Stored data:
------------------------------------------------

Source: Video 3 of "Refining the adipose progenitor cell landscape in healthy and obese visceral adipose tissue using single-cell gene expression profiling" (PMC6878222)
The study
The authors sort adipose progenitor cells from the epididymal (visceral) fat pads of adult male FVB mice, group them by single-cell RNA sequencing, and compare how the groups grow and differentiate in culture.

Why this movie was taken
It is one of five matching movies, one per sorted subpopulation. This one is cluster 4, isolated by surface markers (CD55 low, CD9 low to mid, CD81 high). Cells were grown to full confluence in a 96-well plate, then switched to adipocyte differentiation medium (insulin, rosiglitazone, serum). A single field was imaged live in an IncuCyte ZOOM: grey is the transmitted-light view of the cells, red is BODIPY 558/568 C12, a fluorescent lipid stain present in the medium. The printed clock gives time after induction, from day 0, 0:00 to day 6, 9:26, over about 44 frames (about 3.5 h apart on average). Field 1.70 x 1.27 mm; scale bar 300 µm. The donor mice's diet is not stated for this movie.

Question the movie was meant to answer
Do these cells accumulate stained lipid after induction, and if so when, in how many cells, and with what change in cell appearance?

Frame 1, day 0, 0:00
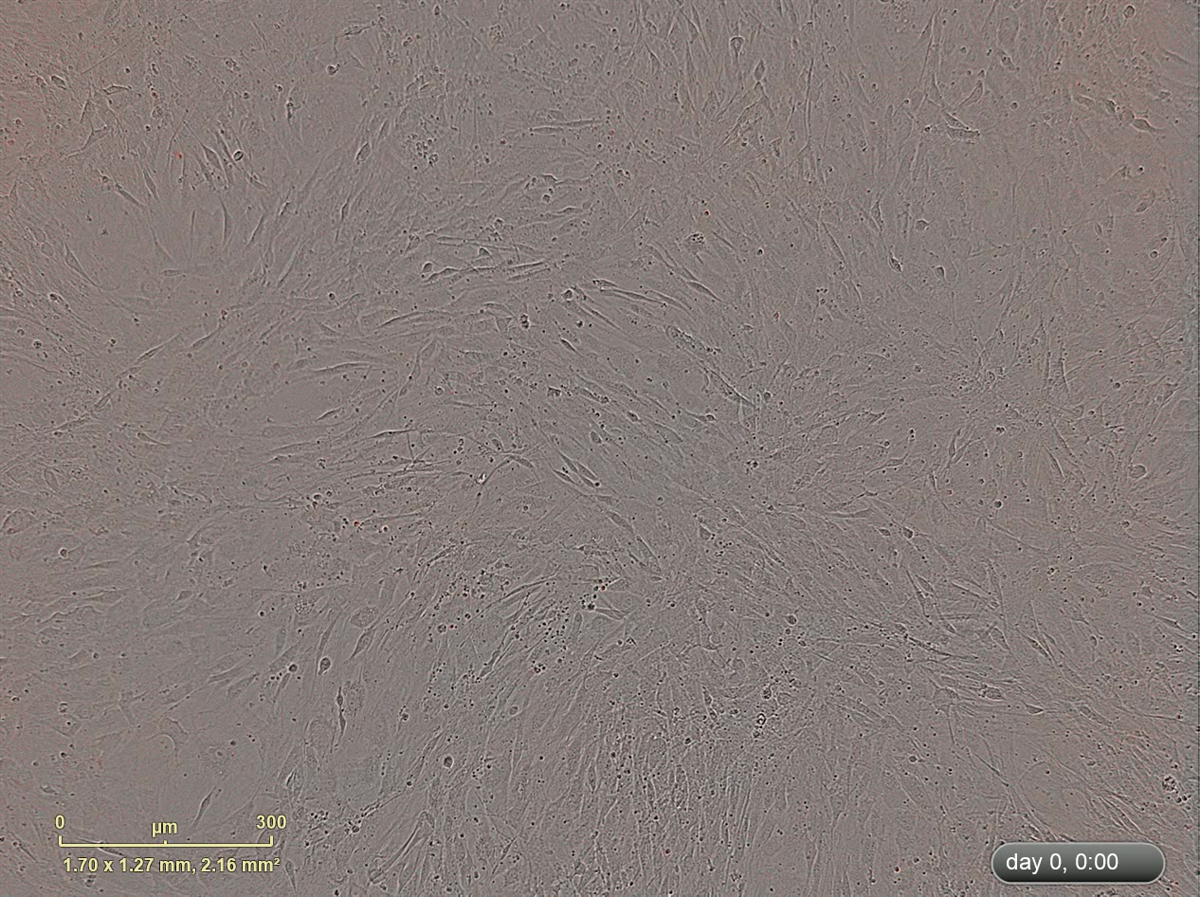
These cells are adipose progenitors, the fibroblast-like stromal cells that supply new fat cells to visceral fat, here sorted as the CD55-low, CD81-high cluster 4. In other progenitor cultures, rosiglitazone activates PPARγ, which together with C/EBPα switches on genes for fatty-acid uptake, triglyceride synthesis and droplet coating. Insulin adds glucose uptake and lipogenesis and restrains lipolysis. BODIPY C12 is a fatty-acid analogue that cells can import, esterify and store, so bright puncta should report lipid storage rather than PPARγ activity itself. The movie asks whether this cluster commits, how soon, and whether most cells or only a few respond.

At induction, the cells form a confluent, undifferentiated sheet. Most are thin, elongated spindles, locally aligned with their neighbours in sweeping streams, as crowded fibroblasts typically pack. Almost no cell holds concentrated BODIPY; the faint haze toward the field edges is probably dye in the medium or uneven background, not stored lipid. Small dark granules cluster among cells below the centre, but they mostly lack stain, so they could be vesicles, debris or dying cells as easily as early droplets. A few rounded cells may be dividing, dying or loosely attached. The starting point is therefore essentially lipid-free progenitors.

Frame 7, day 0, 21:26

------------------------------------------------

* Your objective
With the pictures left out, output all the entries exactly.

* Completed exercise
Source: Video 3 of "Refining the adipose progenitor cell landscape in healthy and obese visceral adipose tissue using single-cell gene expression profiling" (PMC6878222)
The study
The authors sort adipose progenitor cells from the epididymal (visceral) fat pads of adult male FVB mice, group them by single-cell RNA sequencing, and compare how the groups grow and differentiate in culture.

Why this movie was taken
It is one of five matching movies, one per sorted subpopulation. This one is cluster 4, isolated by surface markers (CD55 low, CD9 low to mid, CD81 high). Cells were grown to full confluence in a 96-well plate, then switched to adipocyte differentiation medium (insulin, rosiglitazone, serum). A single field was imaged live in an IncuCyte ZOOM: grey is the transmitted-light view of the cells, red is BODIPY 558/568 C12, a fluorescent lipid stain present in the medium. The printed clock gives time after induction, from day 0, 0:00 to day 6, 9:26, over about 44 frames (about 3.5 h apart on average). Field 1.70 x 1.27 mm; scale bar 300 µm. The donor mice's diet is not stated for this movie.

Question the movie was meant to answer
Do these cells accumulate stained lipid after induction, and if so when, in how many cells, and with what change in cell appearance?

Frame 1, day 0, 0:00
These cells are adipose progenitors, the fibroblast-like stromal cells that supply new fat cells to visceral fat, here sorted as the CD55-low, CD81-high cluster 4. In other progenitor cultures, rosiglitazone activates PPARγ, which together with C/EBPα switches on genes for fatty-acid uptake, triglyceride synthesis and droplet coating. Insulin adds glucose uptake and lipogenesis and restrains lipolysis. BODIPY C12 is a fatty-acid analogue that cells can import, esterify and store, so bright puncta should report lipid storage rather than PPARγ activity itself. The movie asks whether this cluster commits, how soon, and whether most cells or only a few respond.

At induction, the cells form a confluent, undifferentiated sheet. Most are thin, elongated spindles, locally aligned with their neighbours in sweeping streams, as crowded fibroblasts typically pack. Almost no cell holds concentrated BODIPY; the faint haze toward the field edges is probably dye in the medium or uneven background, not stored lipid. Small dark granules cluster among cells below the centre, but they mostly lack stain, so they could be vesicles, debris or dying cells as easily as early droplets. A few rounded cells may be dividing, dying or loosely attached. The starting point is therefore essentially lipid-free progenitors.

Frame 7, day 0, 21:26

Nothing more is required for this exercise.